„Mythos Bildung – die ungerechte Gesellschaft, ihr Bildungssystem und seine Zukunft“ von Aladin El-Mafalaani

Buchempfehlung von Cornelia Fiebiger

Ausgangspunkt der Überlegung El-Mafaalanis ist der verbreitete Glaube, Bildung könne oder müsse alle Probleme lösen.
Die Chancenungleichheit im deutschen Schulsystem beschreibt er als systematisch. Die Folgen schildert er differenzierter, als man es gewohnt ist und überraschend.

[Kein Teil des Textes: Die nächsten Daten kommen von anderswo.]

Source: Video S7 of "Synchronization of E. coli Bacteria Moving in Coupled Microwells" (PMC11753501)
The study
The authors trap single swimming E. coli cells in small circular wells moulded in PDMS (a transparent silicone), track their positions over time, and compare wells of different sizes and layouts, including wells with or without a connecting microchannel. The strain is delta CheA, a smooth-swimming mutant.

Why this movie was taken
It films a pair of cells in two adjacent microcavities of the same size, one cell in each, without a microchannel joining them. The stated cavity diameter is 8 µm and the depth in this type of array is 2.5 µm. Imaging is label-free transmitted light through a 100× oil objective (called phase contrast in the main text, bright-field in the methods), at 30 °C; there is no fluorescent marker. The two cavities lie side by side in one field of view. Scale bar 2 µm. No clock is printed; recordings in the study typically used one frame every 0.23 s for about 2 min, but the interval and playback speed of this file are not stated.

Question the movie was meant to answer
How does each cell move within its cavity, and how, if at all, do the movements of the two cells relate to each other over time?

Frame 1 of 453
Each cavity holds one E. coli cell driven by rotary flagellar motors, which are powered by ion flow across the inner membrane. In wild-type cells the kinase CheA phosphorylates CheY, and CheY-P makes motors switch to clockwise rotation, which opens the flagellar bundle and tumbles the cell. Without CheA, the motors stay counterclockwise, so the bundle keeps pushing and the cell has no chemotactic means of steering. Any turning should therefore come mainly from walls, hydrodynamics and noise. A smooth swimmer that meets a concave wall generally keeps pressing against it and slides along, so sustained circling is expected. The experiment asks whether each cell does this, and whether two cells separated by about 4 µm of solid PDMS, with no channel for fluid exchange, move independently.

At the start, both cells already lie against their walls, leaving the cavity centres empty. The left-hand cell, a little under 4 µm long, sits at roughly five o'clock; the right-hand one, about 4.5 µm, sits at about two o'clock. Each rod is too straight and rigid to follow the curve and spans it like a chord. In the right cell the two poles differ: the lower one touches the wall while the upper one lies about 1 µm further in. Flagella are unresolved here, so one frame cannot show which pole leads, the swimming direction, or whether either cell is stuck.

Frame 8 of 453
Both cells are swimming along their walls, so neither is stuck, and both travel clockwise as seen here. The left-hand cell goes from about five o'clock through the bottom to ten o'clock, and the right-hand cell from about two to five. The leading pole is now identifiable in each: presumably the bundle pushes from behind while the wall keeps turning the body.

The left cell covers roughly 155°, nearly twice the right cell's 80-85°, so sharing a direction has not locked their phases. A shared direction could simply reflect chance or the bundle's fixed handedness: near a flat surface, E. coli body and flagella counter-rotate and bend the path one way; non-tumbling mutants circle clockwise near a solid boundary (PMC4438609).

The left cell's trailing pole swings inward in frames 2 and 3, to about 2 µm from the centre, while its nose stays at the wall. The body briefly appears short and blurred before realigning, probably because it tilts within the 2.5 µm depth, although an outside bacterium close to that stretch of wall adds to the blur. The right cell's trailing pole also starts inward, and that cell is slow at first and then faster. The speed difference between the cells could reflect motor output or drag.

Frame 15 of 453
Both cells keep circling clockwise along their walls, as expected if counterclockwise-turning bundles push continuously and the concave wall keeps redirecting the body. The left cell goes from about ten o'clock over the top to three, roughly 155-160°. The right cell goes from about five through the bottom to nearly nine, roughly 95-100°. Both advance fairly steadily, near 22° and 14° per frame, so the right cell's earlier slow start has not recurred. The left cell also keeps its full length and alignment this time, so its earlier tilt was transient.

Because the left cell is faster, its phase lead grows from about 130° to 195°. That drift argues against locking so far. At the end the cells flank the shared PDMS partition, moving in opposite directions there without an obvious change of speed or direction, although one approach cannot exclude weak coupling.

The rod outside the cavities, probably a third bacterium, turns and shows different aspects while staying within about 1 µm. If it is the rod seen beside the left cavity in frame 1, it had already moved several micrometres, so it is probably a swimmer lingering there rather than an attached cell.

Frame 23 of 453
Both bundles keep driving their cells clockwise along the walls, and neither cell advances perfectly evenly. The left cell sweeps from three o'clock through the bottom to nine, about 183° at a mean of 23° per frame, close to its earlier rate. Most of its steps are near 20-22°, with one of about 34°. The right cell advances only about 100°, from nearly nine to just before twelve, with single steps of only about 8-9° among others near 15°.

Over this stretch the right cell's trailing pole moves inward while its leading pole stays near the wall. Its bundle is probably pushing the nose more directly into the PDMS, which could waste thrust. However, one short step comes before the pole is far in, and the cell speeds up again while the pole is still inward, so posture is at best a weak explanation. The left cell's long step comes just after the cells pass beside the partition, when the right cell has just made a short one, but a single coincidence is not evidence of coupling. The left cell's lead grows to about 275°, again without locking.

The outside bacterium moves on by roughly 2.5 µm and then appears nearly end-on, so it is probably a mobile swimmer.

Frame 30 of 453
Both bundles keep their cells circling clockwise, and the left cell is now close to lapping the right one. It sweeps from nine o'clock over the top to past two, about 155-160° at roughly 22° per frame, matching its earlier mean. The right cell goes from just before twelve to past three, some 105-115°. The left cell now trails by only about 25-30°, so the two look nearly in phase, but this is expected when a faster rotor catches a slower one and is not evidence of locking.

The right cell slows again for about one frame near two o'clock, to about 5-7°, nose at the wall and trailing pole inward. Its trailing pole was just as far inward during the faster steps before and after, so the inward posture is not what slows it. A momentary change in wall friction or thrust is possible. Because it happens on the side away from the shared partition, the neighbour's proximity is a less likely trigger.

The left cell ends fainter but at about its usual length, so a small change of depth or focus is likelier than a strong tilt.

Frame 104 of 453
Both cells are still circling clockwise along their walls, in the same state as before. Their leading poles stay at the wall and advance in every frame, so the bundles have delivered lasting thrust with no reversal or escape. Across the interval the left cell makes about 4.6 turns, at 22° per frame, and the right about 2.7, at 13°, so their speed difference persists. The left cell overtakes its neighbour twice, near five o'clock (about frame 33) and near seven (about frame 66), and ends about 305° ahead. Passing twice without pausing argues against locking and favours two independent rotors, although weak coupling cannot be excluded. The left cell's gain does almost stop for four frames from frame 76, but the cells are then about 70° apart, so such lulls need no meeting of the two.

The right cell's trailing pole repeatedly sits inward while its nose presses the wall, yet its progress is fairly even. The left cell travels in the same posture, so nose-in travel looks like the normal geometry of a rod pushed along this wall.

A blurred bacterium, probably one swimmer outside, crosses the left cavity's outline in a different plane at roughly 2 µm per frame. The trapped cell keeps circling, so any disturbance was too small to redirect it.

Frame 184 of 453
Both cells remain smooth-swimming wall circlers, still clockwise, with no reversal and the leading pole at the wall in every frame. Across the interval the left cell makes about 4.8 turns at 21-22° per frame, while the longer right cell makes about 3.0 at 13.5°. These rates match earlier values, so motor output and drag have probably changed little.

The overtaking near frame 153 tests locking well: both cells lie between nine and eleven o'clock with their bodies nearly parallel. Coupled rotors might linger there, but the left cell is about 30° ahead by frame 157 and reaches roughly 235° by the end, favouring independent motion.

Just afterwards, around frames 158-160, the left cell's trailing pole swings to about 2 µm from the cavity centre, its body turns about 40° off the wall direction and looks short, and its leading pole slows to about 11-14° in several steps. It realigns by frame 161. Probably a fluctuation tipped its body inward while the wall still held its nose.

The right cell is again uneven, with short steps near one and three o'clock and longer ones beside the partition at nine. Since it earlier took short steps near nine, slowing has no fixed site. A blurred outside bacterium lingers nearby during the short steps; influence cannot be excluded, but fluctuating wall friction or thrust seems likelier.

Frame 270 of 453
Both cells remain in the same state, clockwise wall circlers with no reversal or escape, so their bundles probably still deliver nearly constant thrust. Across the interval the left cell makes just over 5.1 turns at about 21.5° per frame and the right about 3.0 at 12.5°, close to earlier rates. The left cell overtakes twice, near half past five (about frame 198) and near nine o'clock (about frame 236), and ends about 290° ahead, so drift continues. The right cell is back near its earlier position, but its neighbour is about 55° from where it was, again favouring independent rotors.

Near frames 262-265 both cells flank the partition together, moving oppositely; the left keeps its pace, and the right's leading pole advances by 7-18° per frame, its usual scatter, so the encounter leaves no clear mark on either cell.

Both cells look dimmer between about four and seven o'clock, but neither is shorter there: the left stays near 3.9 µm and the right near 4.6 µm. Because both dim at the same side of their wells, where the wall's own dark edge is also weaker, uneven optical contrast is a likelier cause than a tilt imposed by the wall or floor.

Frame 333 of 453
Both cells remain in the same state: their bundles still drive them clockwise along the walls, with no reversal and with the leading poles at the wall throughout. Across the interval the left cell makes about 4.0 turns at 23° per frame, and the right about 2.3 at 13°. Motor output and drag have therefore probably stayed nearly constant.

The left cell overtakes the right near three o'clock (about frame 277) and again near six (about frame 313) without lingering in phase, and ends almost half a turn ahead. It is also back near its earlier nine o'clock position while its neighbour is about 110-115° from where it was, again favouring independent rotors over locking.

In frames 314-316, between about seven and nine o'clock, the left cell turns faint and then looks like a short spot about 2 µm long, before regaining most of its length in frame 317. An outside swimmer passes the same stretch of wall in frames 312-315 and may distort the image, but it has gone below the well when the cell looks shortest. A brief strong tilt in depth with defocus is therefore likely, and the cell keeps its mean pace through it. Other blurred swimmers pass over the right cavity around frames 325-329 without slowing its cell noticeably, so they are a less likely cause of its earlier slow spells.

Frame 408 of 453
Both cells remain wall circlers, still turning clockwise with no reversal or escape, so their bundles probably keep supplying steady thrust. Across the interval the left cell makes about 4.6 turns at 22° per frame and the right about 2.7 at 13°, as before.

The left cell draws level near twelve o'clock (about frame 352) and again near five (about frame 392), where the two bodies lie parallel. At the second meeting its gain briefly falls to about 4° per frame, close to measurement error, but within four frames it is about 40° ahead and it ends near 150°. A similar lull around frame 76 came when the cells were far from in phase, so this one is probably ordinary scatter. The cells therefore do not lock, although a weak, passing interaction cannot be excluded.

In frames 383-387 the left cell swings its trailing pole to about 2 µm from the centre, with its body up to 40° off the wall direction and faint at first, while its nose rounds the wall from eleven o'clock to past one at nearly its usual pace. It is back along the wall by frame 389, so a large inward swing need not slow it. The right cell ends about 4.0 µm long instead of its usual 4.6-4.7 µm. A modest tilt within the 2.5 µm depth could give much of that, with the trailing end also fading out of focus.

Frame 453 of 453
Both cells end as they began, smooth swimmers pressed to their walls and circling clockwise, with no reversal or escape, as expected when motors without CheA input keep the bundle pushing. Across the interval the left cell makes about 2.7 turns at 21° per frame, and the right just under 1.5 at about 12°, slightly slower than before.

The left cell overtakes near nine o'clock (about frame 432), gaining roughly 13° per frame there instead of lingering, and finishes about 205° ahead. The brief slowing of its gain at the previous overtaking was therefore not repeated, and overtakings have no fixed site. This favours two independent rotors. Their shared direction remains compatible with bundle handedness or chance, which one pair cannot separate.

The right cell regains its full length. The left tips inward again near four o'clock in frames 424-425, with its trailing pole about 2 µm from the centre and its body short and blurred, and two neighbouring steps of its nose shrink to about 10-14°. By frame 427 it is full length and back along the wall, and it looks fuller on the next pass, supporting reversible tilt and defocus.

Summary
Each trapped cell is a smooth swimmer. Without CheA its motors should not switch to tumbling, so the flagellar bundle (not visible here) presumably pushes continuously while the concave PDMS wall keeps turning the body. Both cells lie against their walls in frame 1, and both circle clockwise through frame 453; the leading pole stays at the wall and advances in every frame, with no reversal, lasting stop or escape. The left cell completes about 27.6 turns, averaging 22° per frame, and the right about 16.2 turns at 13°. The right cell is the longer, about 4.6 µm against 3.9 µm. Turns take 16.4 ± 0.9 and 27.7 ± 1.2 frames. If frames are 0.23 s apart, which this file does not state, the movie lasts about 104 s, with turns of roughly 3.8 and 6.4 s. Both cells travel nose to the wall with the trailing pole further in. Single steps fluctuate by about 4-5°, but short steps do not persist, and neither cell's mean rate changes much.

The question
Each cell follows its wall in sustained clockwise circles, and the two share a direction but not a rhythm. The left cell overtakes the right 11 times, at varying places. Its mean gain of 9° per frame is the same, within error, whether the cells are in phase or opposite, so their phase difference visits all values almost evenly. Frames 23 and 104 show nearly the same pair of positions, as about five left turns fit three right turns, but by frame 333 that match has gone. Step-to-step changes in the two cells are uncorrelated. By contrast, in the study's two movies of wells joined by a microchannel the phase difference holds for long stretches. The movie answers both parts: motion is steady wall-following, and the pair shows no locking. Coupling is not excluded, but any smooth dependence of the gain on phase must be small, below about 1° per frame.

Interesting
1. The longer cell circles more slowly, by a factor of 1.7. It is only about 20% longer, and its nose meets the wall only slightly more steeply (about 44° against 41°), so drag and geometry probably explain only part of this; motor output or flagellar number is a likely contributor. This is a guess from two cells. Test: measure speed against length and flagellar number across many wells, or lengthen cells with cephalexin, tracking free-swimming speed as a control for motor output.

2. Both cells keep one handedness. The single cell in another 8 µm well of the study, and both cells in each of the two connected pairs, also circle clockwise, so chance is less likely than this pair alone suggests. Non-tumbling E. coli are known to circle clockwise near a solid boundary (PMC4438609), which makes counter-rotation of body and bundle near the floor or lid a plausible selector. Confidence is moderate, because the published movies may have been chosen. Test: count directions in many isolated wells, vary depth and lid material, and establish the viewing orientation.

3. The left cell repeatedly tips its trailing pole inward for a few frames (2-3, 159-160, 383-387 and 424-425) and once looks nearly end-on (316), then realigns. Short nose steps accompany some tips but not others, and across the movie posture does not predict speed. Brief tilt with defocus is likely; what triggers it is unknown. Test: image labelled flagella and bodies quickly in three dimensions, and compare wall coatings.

Er kennt das deutsche Bildungssystem aus mehreren beruflichen und privaten Perspektiven und veröffentlichte „Mythos Bildung“ als Professor für Erziehungswissenschaft in NRW.
Warum ist das Buch für Grundbildungsakteure in der Erwachsenenbildung interessant?
Zunächst setzt er sich mit dem Begriff „Bildung“ auseinander und packt den Leser bei seinen Vorurteilen, wenn er plakativ Ober- und Unterschichtenzuweisungen oder Bildungsferne beschreibt, um das Dilemma der Begriffsbestimmung zu illustrieren.
Es geht durchgehend um die Chancenungleichheit, die aus seiner Sicht nicht mit Gleichbehandlung in der Schule beantwortet werden kann. Daher sieht er das Bildungssystem nicht als Lösung, sondern als Bestandteil des Problems, denn hier werden Machtstrukturen reproduziert.
Alle in der Grundbildung Tätigen kennen die Geschichten der prekären Lebenslagen von Teilnehmerinnen, die sie daran hindern, Kraft für Entwicklungsprozesse oder Lernaufgaben aufzubringen. Diese Beobachtung macht El-Mafaalani auch bei Kindern, denen die Kraft und die Ressourcen zum Lernen fehlen.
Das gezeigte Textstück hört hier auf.